天还没亮透,街上已经满是喧嚣。
一辆辆装饰得流光溢彩的马车,载着一个个满面红光、眼神里闪烁着贪婪与野心的商贾,正迫不及待地朝着工部的方向汇集而去。他们高声谈笑着,唾沫横飞地讨论着“水泥专利”、“特许经营”、“迎宾大道”、“苏宁直道”这些新鲜又刺激的词汇。

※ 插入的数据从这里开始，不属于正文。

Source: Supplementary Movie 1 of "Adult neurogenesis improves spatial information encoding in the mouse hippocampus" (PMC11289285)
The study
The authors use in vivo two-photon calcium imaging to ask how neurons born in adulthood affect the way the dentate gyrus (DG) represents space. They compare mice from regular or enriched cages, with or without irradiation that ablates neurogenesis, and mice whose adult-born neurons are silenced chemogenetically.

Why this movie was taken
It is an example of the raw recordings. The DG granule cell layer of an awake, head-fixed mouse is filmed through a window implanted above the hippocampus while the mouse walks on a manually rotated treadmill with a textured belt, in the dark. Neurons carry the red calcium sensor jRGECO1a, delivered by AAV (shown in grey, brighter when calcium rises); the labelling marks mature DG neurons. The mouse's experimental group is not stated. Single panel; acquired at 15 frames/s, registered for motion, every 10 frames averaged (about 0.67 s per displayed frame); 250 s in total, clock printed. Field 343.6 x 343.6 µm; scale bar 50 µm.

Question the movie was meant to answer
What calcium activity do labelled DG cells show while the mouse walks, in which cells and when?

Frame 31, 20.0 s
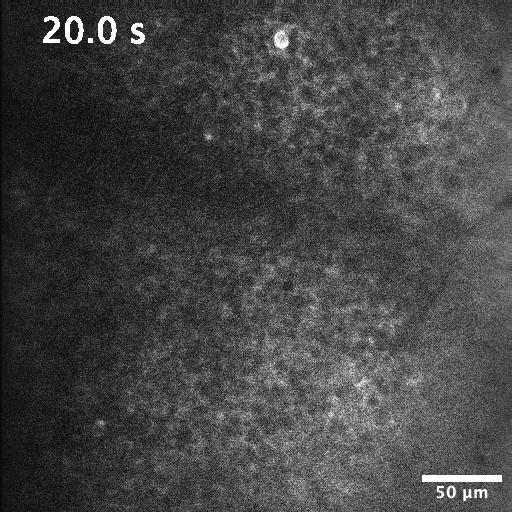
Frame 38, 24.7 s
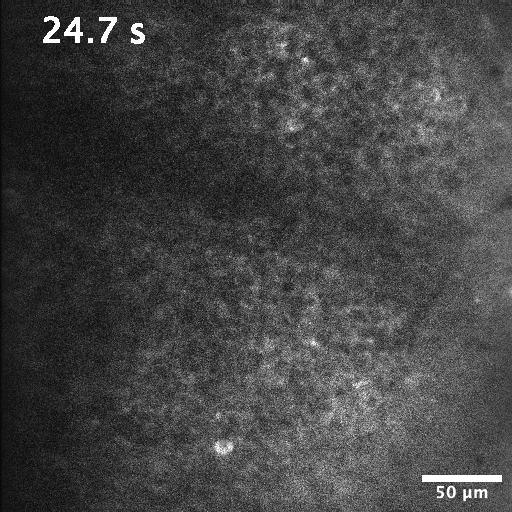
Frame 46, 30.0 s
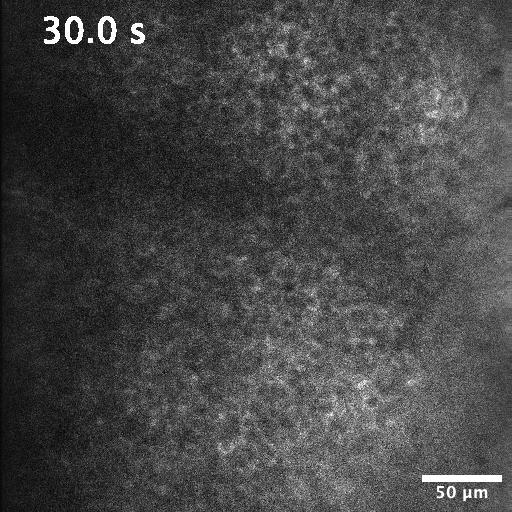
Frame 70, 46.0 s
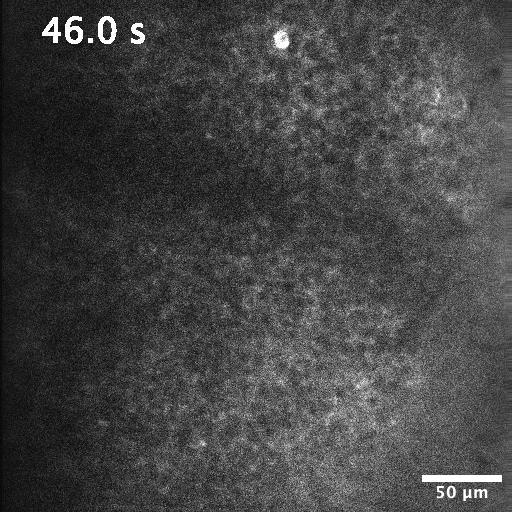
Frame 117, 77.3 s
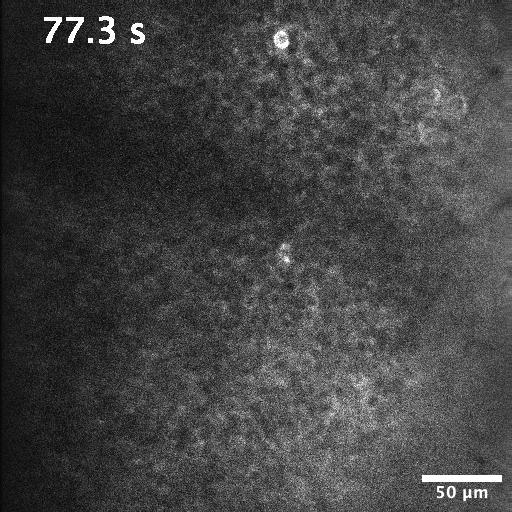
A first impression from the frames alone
The cells active with the dominant cell change between its second and third episodes, while the dominant cell stays. Frames: during the first two episodes (about 20-21 s and 46 s) a small spot is active on the upper patch's border with the dark band. At 78, 108.7 and 142.7 s the border spot appears to be a different one, roughly 25 µm away. The notes treated these as one recurring site. The pair across the band is silent in episodes 1-2 and first active in episode 3. The dominant soma does not move laterally. Inference: the co-active group may have been partly replaced between about 50 and 75 s while its strongest member persisted, as in fast tuning turnover or a change in input. Axial drift that samples different somata is the main rival. If it is not drift, this is turnover within one continuous session.

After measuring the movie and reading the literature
Dentate cells fade and appear between treadmill laps
Over five recurring episodes in one mouse, one dentate gyrus cell lit up every time, while small sites active near it faded, strengthened or switched on at different times rather than being swapped as a group; slow focus drift may explain part of this.

Two tests that this finding needs cannot be run: matching frames to a depth stack and aligning them to belt position. What follows is one mouse, five complete episodes and about 167 s of unique footage.

The first reader proposed that the cells active with one dominant granule cell were exchanged between its second and third episodes. The dominant cell appears in 5 of 5 episodes at a fixed position (its display is partly saturated). The two border spots are separate structures about 27.5 µm apart, and frame 71 shows both. They overlap rather than swap: the outer fades (48, 16, about 7 grey levels), the inner grows (18, 29, 69). Only one of three named structures, the pair below the dark band, switches on mainly between episodes 2 and 3. Counting all 49 sites that peak with the dominant cell in some episode, 15 occur only before the proposed change, 12 only after, and 22 on both sides. That speaks against a group replacement.

The movie's last third replays its first. Pixel noise matches at a lag of 251 frames (0.34, against about 0.007 at unrelated lags). The outer spot's return near 188 s is the same event.

Are the changes biological? Sites return at a fixed phase: 74% of 119 successive appearances fall within 5 frames, against 26% by shuffling. The 30 s period is close to a belt turn, so episodes are probably laps. Strict losses and gains are largest between episodes 1 and 2 and fall afterwards (17/12, 9/6, 8/1, 0/7), and patterns become more alike from the third.

Focus drift is the main rival. Inactive texture drifts steadily to a similarity of 0.942, without a step at 50-75 s, and sites that change most do not lie where tissue changes most. Against my reading, episode pairs with more similar tissue also have more similar activity (rho 0.64, ten non-independent pairs), the outer spot's surroundings were blurred in episode 1, and the pair's window changes slightly at the critical boundary.

The source paper averages tuning over laps. Its Figs 1e and 3a show cells responding on some laps only; Figs 2 and 4 and Supplementary Figs 3 and 4 add nothing lap by lap. Appearance and loss of granule-cell fields within a session is already published (PMC7486408).

My reading: ordinary lap-to-lap variation, 62%; drift as main cause, 28%; coordinated replacement, 5%. The cause is untested.

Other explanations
1. Slow axial drift as the main cause: about 28% overall, higher for A. For: texture falls steadily to 0.942; activity similarity tracks texture similarity over episode pairs (rho = 0.64); tissue at A is blurred in episode 1 and its local similarity is 0.887 over episodes 1-5; the pair's own window has its lowest step at 2-to-3 (0.981; grid median 0.992, 10th percentile 0.982); small spots are sensitive to depth. Against: no global step at 50-75 s, stable dominant cell, no site-by-site link, and tissue around the pair looks alike in episodes 2 and 3 (a check picture). 2. Coordinated replacement at 50-75 s: about 5%. Against: 22 of 49 co-active sites span the proposed change, and the named sites change at different boundaries. 3. Registration error or one displaced structure: under 2% (both spots in frame 71; differently registered replay gives the same traces). 4. Speed, posture or state differences between laps: about 3% as a separate cause, untested. Early settling of the code is a subtype of the preferred explanation, about 20%: strict turnover falls and correlations rise over episodes, but movement was greatest in episode 1 and the excerpt's place in the 9 min session is unknown.

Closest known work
Nearest: PMC7486408 (opened at keyword passages), silicon-probe recording of putative granule cells on a cued treadmill belt. Firing fields emerge and go extinct within sessions; emergence is steep and mostly early (76% before trial 30), extinction follows gradual decline and is mostly late (79% after trial 30). Same: the pair appears steeply and A fades gradually. Differs: here it is calcium imaging, five episodes, and A fades early. What is left as new is only an imaged example of three structures beside a persistent cell; no new principle. PMC9585038 (opened): two-photon granule-cell place-field reliability between runs is limited and lower in the right DG; no individual swap in the passages read. PMC10497831 (opened): similar DG treadmill imaging; place responses largely kept between even and odd laps, and it cites tuning emerging within minutes in novelty. PMC13692002 (opened): granule-cell inhibition alters CA1 drift between, not within, episodes; datasets with visible z-drift excluded. PMC7318612 (not opened, abstract): correction of z-motion artefacts in awake mice.

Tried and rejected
A focus step between episodes 2 and 3: none in global texture or in the leading component of inactive pixels, only gradual drift. A return of the original group late in the movie: replayed footage. First site selection over all 376 frames: it counts the opening twice, so redone on frames 1-250. A single threshold for turnover may count detection noise (silent pixels reach z 5.4 at the 99th and 5.9 at the 99.9th percentile), so strict limits were added; these showed that my earlier statement of similar turnover at every boundary was too broad. A link between local texture change and site change: none. The texture measure does detect a visible case, the registration change and blur after frame 251. Absolute depth and belt position could not be measured.

那一张张兴奋到扭曲的脸,在徐天德看来,比冬日里最凛冽的寒风还要刺骨。
昨天,《大圣日报》的号外如雪片般洒满京城,那位高坐云端的天子,用一种他们完全无法理解的方式,将一场原本属于扬州和苏州的“神仙打架”,变成了一场席卷整个江南的商业狂潮。
“朕,全都要!”
这四个字,配上那副天女散花般洒下“机遇”的嚣张漫画,像一记响亮的耳光,狠狠抽在了所有自以为是的勋贵脸上。
他们本以为可以坐山观虎斗,甚至在关键时刻下场,利用自己的人脉和政治影响力分一杯羹。
可皇帝根本没给他们这个机会。
他直接掀了桌子,然后告诉所有人,谁有本事,谁就自己来抢食吃。
这是一个阳谋,一个赤裸裸到不加任何掩饰的阳谋。
“国公爷,我们……我们是不是想错了?”一个略显肥胖的中年男人,诚意伯刘宗,脸色煞白地凑了过来,声音里带着哭腔,“我们一直以为,那‘京南直道’既然以‘京南’为名,终点必然是我们金陵。所以才想着稳坐钓鱼台,让他们扬州和苏州先去争个头破血流,我们最后再来收拾残局。”